It had taken hours. Hours for the PRT to appropriately take control of the chain of evidence, get the evidence to PRT custody, then to the Protectorate. I considered slipping something into the files that would get me a back door but no. Dragon knew my code well. She'd recognize it like a signature if it was found and then I'd need to do a lot of explaining.

So, I kept it simple. Comparatively. A nice little script available on the dark net. Tinker made, but not by me. I'd take the website down in a week as a reward, rather than taking it down immediately.

"Yes. We have no idea who the woman seen at Lung's apartment could be. Average height, curvy build. Long black hair. She wore a suit and witnesses gave her eyes as brown or hazel. We have no photographs."

"Could she be an assistant?"

"She wasn't Asian," Armsmaster noted, "though she was reportedly in the company of two tall men, one of whom was Asian and the other was either Asian or white."

I listened and my brow went up. Took me a moment to put the pieces together.

"You stole Lung's furniture?" I asked.

"Liberated," Lafter clarified. "I liberated his recliner." She gave me a shrug. "It was just going to get burned."

"Please tell me you didn't leave finger prints."

"Do I look like an amateur to you?"

"You went off mission to 'liberate' a recliner."

"It's a really good recliner! Besides, this just makes it even more mysterious!"

Unless someone connected the boys who helped 'Ms. Buckingham' to two of Orga's guys.

"A new player?" Prism asked.

"Or an old one," Triumph suggested. "Empire?"

"Working with an Asian man?"

"The Empire has maintained minority informants before," Miss Militia pointed out. "They avoid detection because people assume no one with brown or black skin would ever aid the Empire."

"There is always someone out there willing to do anything for the right money," Calvert stated. "But why burn Lung's apartment?"

"Presumably to destroy evidence," Armsmaster theorized. "They moved quickly, but the work was sloppy. Many of the papers survived the fire as did Lung's computer."

"We've managed to recover some data," Dragon added.

"Lung had a partner," Armsmaster continued. "Or rather, he acquired one recently. Some of the emails refer to efforts to coordinate."

"They also mention Lung did not trust Bakuda," Dragon added, "and he worried she might turn on him."

"Worried right I'd say," Stratos said.

"The curious part," Dragon explained, "is the nature of the arrangement."

"Land deeds," Armsmaster revealed. "Captain's Hill. Some of the properties are known to be under Hookwolf's control."

The room went silent.

"Veda?" I asked.

"It appears an email will be incorrectly CC'd due to a technical error."

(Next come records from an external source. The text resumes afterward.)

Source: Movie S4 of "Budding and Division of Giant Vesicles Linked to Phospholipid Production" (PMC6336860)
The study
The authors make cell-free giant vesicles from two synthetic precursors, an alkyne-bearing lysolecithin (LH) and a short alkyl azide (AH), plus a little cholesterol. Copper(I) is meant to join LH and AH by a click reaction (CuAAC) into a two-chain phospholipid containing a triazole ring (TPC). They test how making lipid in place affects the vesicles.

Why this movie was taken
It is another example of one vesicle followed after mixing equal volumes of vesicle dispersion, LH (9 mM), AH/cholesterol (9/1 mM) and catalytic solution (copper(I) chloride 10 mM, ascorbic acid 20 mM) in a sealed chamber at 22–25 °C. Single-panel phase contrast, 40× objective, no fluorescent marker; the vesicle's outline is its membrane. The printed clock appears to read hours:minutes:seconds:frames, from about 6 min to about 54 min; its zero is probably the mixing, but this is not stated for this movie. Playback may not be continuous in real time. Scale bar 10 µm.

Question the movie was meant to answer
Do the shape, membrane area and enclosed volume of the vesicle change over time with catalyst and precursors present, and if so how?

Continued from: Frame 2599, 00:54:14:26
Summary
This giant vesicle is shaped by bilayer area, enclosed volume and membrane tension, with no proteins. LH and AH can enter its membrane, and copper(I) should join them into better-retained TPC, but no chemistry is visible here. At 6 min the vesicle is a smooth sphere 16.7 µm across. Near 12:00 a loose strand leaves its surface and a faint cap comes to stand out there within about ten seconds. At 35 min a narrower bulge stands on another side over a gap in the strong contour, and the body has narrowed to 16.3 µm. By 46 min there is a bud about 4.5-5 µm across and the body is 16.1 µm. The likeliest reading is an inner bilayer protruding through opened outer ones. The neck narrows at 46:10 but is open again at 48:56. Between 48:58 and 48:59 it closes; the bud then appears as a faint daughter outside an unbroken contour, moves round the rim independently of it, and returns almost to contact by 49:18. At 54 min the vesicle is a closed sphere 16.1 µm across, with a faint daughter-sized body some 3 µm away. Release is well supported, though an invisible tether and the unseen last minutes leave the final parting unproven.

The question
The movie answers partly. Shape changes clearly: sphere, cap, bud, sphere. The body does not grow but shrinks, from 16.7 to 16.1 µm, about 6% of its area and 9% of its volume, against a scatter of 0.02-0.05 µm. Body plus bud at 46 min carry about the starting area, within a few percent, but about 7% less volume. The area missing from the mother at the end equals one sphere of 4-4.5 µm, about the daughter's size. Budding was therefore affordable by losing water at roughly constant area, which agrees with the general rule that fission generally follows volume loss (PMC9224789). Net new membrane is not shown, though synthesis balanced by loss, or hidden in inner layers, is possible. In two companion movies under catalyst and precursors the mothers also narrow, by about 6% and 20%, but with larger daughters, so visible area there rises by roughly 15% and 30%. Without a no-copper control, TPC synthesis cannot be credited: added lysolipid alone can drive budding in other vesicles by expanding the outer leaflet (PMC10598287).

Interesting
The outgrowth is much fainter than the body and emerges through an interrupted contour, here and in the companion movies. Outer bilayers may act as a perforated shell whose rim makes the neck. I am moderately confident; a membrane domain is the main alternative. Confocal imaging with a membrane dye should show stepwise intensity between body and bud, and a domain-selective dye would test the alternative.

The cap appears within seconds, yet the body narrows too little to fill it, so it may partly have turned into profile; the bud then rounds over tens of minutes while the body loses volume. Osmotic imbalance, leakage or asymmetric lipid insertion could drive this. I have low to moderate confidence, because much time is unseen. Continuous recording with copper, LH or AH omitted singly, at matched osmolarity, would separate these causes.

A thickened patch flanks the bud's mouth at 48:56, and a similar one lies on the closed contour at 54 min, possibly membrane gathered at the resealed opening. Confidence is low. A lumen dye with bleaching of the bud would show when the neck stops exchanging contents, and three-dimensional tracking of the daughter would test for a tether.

I watched her slip into the PRT's email server using White's transmitter and rig a little Trojan to reroute emails pertaining to the new evidence to a few people who shouldn't be getting it.

Like Jim in accounting. AKA, an asshole. The guy who hid Nazi memorabilia in his basement and thought Hitler wasn't such a bad guy.

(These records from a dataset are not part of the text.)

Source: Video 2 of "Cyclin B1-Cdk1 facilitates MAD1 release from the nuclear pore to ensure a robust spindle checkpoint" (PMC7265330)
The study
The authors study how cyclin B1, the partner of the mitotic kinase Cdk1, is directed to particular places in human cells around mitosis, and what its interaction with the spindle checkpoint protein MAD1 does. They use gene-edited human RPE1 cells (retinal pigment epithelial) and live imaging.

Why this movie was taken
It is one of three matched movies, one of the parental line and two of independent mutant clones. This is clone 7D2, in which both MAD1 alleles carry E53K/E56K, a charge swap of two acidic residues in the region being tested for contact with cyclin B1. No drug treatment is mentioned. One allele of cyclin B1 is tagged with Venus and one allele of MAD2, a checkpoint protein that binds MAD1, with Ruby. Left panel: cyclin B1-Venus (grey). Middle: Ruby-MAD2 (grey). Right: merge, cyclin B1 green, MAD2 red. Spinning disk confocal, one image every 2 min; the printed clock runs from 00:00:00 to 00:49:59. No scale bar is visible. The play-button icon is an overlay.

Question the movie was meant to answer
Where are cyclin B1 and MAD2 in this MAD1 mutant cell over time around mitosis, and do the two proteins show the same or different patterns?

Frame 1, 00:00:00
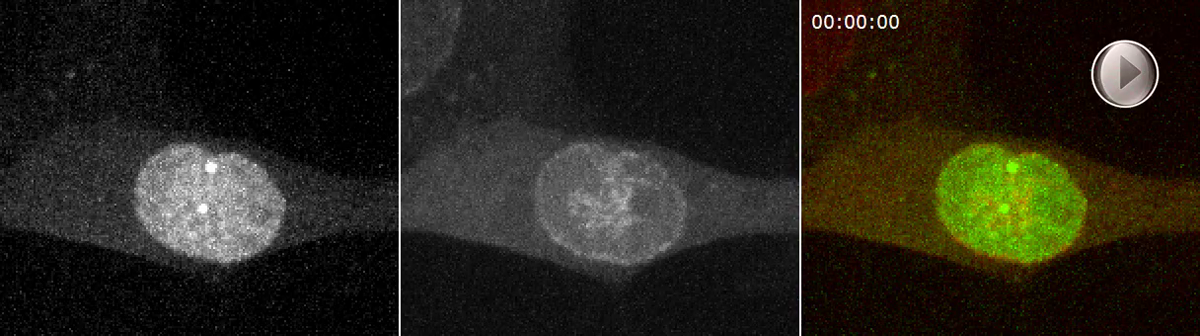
This human RPE1 cell is in late prophase, just before nuclear envelope breakdown. Cyclin B1 activates Cdk1, the kinase that drives mitotic entry. In other work it is mostly cytoplasmic in G2, gathers on centrosomes, and is rapidly imported into the nucleus in prophase. Here cyclin B1-Venus is far more concentrated in the nucleus than in the cytoplasm, so import is well advanced and the envelope still holds it in. Its two brightest foci are almost certainly the duplicated centrosomes, already separated; one lies at a notch in the nucleus, probably where microtubules and dynein indent the envelope.

MAD2 partners MAD1, which anchors at nuclear pores in interphase and later at unattached kinetochores, where MAD2 is converted into an inhibitor of anaphase. Ruby-MAD2 still marks the nuclear rim, consistent with pore binding, plus an irregular central patch that may be envelope folded beneath the centrosomes or nucleoplasmic MAD2. A neighbouring nucleus has a MAD2 rim but little cyclin B1, as expected for interphase.

The E53K/E56K mutation tests whether MAD1's acidic patch directs cyclin B1. The next questions are when MAD2 leaves the pores, and whether cyclin B1 joins it at kinetochores. Nuclear entry and centrosome binding of cyclin B1 evidently do not require the intact patch.

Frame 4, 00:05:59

Be the sleaze bag you are Jim. And let Hookwolf be a murderous asshole.

Given how eagerly the man wanted me dead early on, I didn't think it would take much to push Hookwolf over the edge. Big mean cape like him, classic enforcer type? He must be chafing at the Empire's new 'in the shadows' way of doing things.

Push him enough. That was the plan. Push him just hard enough that he tore the Empire apart himself. After that, it was just clean up.

When all this is done and I'm giving out apologies, I'll be sure to thank Piggot for willfully letting the gangs maintain moles in the PRT.

"Lung was buying Hookwolf's territory?" Noa asked. "That…"

"Would be unusual," Dragon admitted, "for any outside party."

"The Empire would never side with Lung," Stratos said. "Not in a million years."

Armsmaster quickly agreed. "However, recent events may be pushing them harder than we thought. The loss of Medhall, and the actions taken by Schwarz Bruder and Celestial Being."

The Protectorate and PRT continued debating. They had three theories. The Empire was desperate comprised two of them. In one version they wanted money and saw no need for Captain's Hill anymore. Better to sell it than try defending it. Version two guessed the Empire wanted time to regroup, maybe free some of its captured members.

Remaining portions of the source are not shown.